The IEEE 802.15 Task Group 6 has recently issued a new standard, the IEEE 802.15.6 specification, specifically targeted at WBANs [3].Apart from the local sensor interconnection handled by the WBAN, it is important to provide an end-to-end communication bridge between the patient and the healthcare provider. Depending on the application scenario, this task can be accomplished through different technologies, from long-range cellular 3G/4G systems to local deployments of wireless sensor networks (WSNs). The latter solution is very appealing when radio limitations are present, as, for example, in indoor environments with poor cellular coverage (e.g., a hospital ward). Recently, the deployment of ambient WSNs for healthcare applications is being considered in the literature.

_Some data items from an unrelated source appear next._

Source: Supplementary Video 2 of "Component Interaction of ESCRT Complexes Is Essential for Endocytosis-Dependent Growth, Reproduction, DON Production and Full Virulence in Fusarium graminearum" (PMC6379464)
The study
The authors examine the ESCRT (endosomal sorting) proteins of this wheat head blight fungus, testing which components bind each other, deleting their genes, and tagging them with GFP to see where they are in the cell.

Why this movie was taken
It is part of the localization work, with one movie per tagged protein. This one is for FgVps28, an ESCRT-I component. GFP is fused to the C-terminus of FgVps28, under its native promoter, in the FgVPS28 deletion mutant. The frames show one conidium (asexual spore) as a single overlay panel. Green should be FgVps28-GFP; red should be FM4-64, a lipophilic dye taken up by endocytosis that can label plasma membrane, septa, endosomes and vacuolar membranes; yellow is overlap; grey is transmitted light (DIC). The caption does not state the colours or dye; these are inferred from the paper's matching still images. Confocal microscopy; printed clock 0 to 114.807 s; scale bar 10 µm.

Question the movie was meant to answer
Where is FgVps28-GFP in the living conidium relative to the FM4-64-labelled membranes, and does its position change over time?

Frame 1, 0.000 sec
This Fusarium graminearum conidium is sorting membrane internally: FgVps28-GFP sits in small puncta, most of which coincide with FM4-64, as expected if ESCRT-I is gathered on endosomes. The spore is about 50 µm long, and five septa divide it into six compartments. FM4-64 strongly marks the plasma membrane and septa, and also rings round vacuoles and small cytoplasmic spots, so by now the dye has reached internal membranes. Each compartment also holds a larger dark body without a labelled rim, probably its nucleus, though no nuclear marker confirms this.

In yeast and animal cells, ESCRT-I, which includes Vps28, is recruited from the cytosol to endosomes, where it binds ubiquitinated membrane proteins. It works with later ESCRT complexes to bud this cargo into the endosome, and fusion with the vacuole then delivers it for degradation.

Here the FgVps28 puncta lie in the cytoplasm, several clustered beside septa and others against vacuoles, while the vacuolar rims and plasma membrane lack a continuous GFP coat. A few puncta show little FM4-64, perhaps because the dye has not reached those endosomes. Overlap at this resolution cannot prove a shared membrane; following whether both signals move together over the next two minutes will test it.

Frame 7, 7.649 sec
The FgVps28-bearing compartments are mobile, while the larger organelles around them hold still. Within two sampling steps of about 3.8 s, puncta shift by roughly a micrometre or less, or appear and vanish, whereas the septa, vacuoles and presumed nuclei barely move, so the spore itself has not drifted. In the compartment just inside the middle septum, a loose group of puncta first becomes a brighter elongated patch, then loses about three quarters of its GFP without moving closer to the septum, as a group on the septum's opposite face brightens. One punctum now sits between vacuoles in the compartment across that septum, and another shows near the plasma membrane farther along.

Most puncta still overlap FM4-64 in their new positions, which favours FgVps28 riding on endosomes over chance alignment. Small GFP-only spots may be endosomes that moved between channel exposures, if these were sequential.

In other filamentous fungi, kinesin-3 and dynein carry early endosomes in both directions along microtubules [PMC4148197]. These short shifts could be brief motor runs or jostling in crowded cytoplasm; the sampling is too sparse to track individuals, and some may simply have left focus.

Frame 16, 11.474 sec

Ambient sensors are usually employed to enhance context-awareness, by providing relevant environmental information for the patient’s surroundings [4,5]. However, it is also possible to use the deployed sensors as relays that forward the data collected by the WBAN to the medical server [6,7].The design of efficient medium access control (MAC) protocols and routing techniques is crucial to handle the flow of information through the distribution WSN. The application of random linear network coding (RLNC) [8] over the MAC and network layers has been studied as an innovative way for data dissemination and forwarding, especially in relay networks. The main idea behind RLNC is to transmit linear combinations over a block of original data packets, created by multiplying each packet with a random coefficient drawn by a finite Galois field.

For instance, a relay can forward a linear combination of its received packets. Thus, the destination does not need to acknowledge each packet individually, but instead, it has to receive a sufficient number of linearly-independent encoded packets to be able to extract the original information.In the context of relay-assisted WBANs, RLNC techniques are often employed as a means to enhance reliability. The work presented in [9] shows the potential throughput improvement under error-prone channels through the application of RLNC, as a function of the number of redundancy packets, the employed relays and the number of sink nodes. More advanced schemes, such as cooperative diversity coding, where both coded and uncoded data packets Carfilzomib are transmitted, can yield even better results [10].

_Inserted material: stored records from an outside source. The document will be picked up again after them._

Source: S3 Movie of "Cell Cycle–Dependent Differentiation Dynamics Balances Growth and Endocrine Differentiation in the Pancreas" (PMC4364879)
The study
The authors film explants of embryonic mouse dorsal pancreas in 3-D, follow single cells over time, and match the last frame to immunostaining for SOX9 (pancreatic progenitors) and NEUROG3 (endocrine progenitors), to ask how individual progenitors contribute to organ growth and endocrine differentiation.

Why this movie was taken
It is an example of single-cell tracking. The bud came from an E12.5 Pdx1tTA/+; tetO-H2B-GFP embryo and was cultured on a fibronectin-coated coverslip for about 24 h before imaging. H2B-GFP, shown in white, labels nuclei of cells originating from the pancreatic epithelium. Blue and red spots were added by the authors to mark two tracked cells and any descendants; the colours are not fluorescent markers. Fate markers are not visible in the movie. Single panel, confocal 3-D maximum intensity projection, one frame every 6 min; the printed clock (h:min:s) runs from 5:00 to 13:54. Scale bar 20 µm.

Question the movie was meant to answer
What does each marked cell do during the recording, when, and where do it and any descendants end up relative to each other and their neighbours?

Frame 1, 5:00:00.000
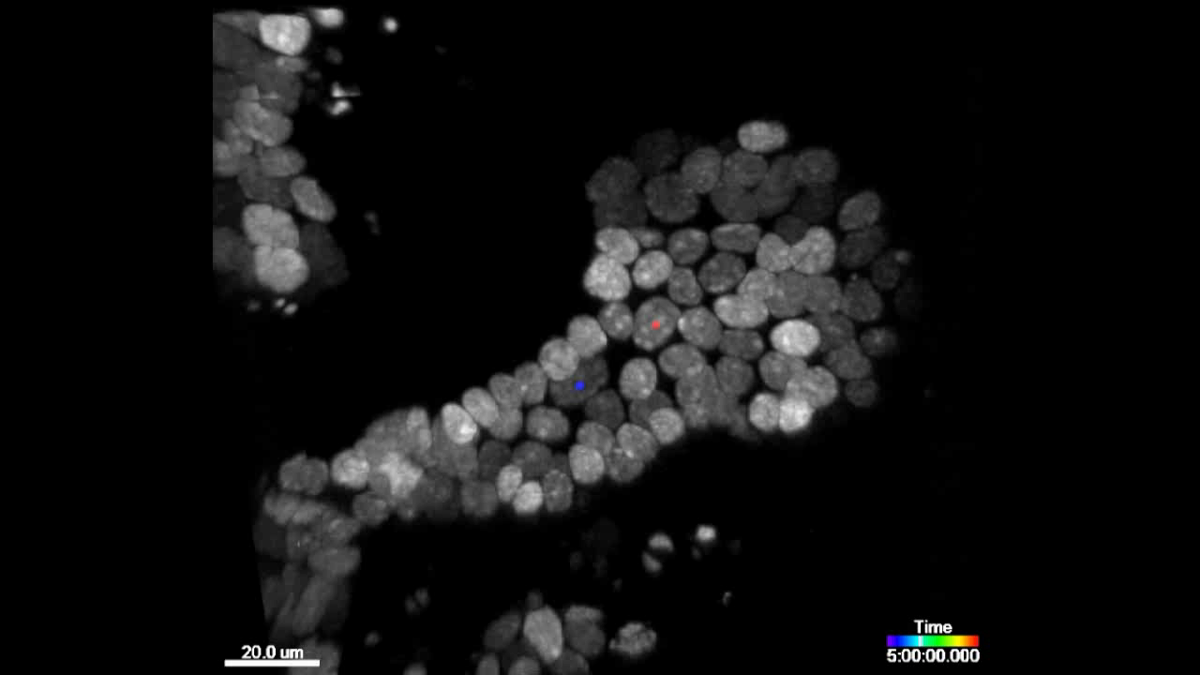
The pancreatic bud's epithelium is growing as a branched sheet of cells, here a narrow stalk widening into a rounded lobe. Pdx1-driven tTA loads histone H2B-GFP into its chromatin, so each epithelial nucleus can be followed through interphase and mitosis, while the surrounding mesenchyme stays unlabelled. Uneven brightness probably reflects differing reporter expression, dilution by division and depth, so it cannot be read as fate.

At about this stage, SOX9-positive progenitors are known to divide to enlarge the epithelium, while some switch on NEUROG3, largely leave the cell cycle and become endocrine. A progenitor can therefore yield two progenitors, two endocrine-committed cells or one of each. Tracking asks when each marked cell divides, if it does, and whether its daughters stay together; fate has to come from staining afterwards.

Now the nuclei are closely packed and mostly oval and smooth-edged, with speckles that are probably chromocentres, so most cells are in interphase. The two marked cells lie inside the epithelium where stalk meets lobe, in the same small region but about 21 µm apart, more than two nuclear diameters. The stalk-side one is dimmer and partly overlapped by neighbours. Both nuclei are intact, uncondensed and larger than many around them, which would fit late S or G2 before division, though size in a projection is weak evidence.

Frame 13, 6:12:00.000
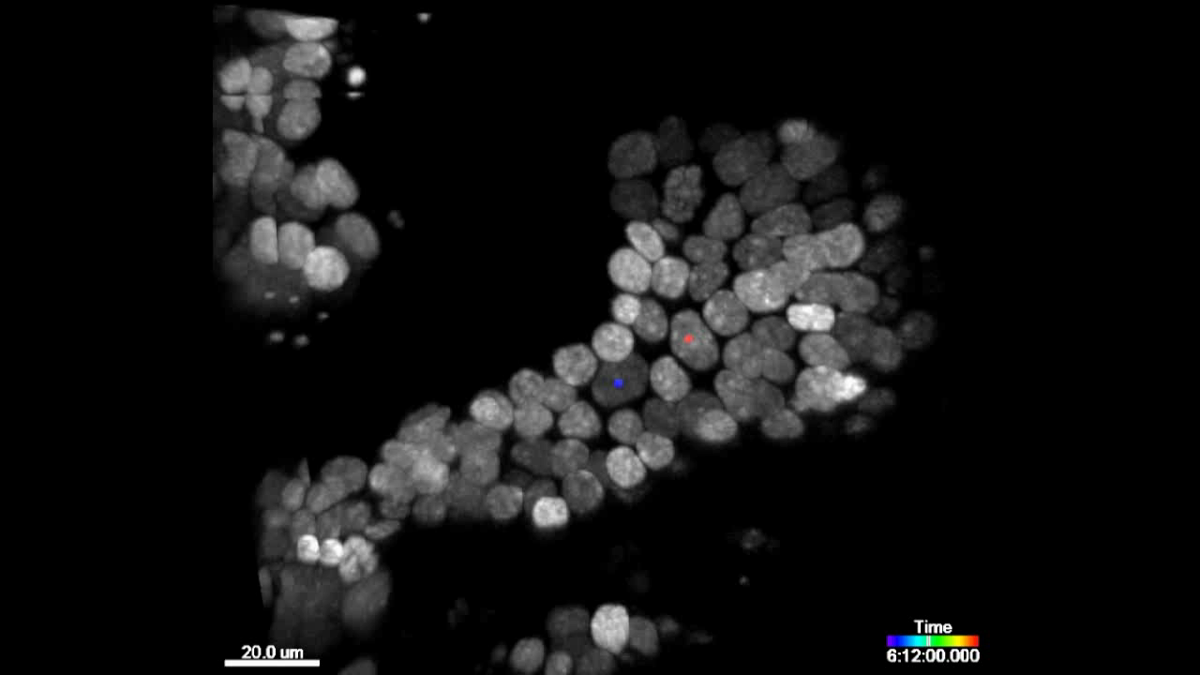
Both marked cells are still in interphase 72 minutes on: neither has condensed its chromatin or divided. The stalk-side nucleus has slipped out from under its edge neighbours and become broad and round, while its lobe-side partner has turned more oval with its speckles intact. Their large size still fits G2, and the rounding could be an early step toward mitosis, but changing tilt or depth would look similar. The pair has travelled several micrometres with the surrounding epithelium and come slightly closer together, so most of this is probably collective tissue movement plus small local rearrangements.

Elsewhere the epithelium is proliferating. A nucleus in the outer lobe condensed into coarse clumps by about 5:36 and is still clumped, with no aligned plate or separated chromosomes, which suggests a long prophase or prometaphase. At the stalk base, two small compact bodies now lie beside a clumped nucleus; they could be newly separated sisters, though dying fragments are not excluded.

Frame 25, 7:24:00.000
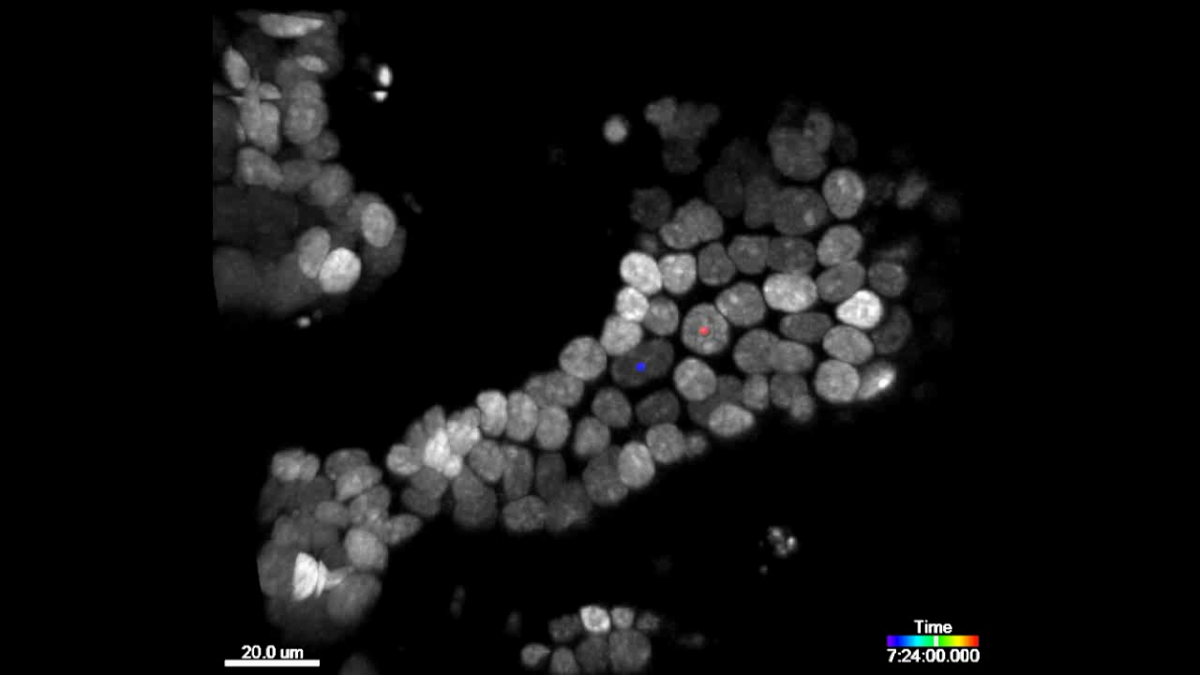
Neither marked cell has divided after nearly two and a half hours, but the lobe-side one may be approaching mitosis. The stalk-side nucleus has lost its roundness and lies elongated against the edge cells, so its earlier rounding was probably tilt or squeezing by neighbours rather than preparation to divide. Its lobe-side partner stayed oval until about 7:12, then became round with coarser, more numerous speckles. That would suit late G2 entering prophase, but without threadlike condensation it could also be a change of tilt. They remain separate but close, about 15 µm apart, drifting together within the epithelium.

Around them, mitosis proceeds asynchronously. The long-condensed outer-lobe nucleus left its place between 6:36 and 6:42, after more than an hour as clumped chromatin, without a separation that can be followed. One near it condensed by 6:54 and at 7:12 had been replaced by two compact bodies, probably separating chromosome sets. Other compact bodies lay beyond the lobe margin from 6:48, and one faded by 7:12; they may be extruded dying fragments. At the stalk base, the supposed sisters became irregular pieces, which weakens the division reading.

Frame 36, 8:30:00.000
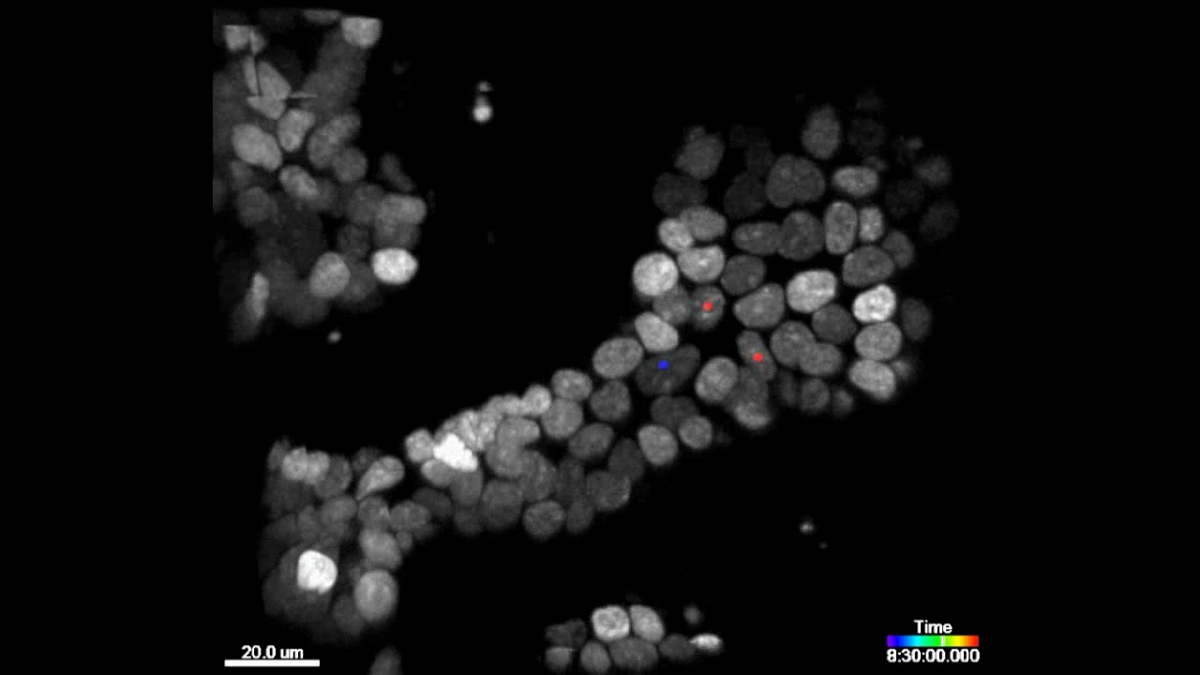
The lobe-side marked cell has divided, while its stalk-side partner remains one undivided interphase nucleus. The lobe-side cell's chromatin was condensed into coarse clumps by 7:36 (prometaphase), aligned as a ragged bar at 7:42, probably a metaphase plate seen edge-on, and had parted across that bar into two compact sets by 7:48. This supports the late G2 reading at 7:24. Clumping to separation took about 12 minutes, so the outer-lobe nucleus that stayed clumped for over an hour earlier looks delayed or arrested. Both daughters were decondensing by 8:00 and are now small, dimmer interphase nuclei, as expected when halved chromatin spreads out again.

The division axis ran roughly across the stalk-to-lobe direction. Most of the separation arose by 7:48, about 13 µm, and has grown only slightly since to about 15 µm, so the spindle and cytokinesis probably set it more than later migration. One daughter sits beside the edge cells; the other is elongated and wedged among neighbours toward the opposite margin. Their nuclei are apart, but the unlabelled cytoplasms could still touch.

The division adds a cell to the epithelium but does not reveal either daughter's fate. The stalk-side cell's persistent large size neither confirms nor excludes a coming mitosis.

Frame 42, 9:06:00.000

A tree topology has been assumed in [11], where multiple nodes communicate with the coordinator through a small number of relays. The nodes send their uncoded data to the relays, which, in turn, forward a set of both coded and uncoded packets to the destination. The obtained results show that RLNC can offer higher reliability with respect to traditional redundancy schemes, where multiple retransmissions of uncoded packets take place.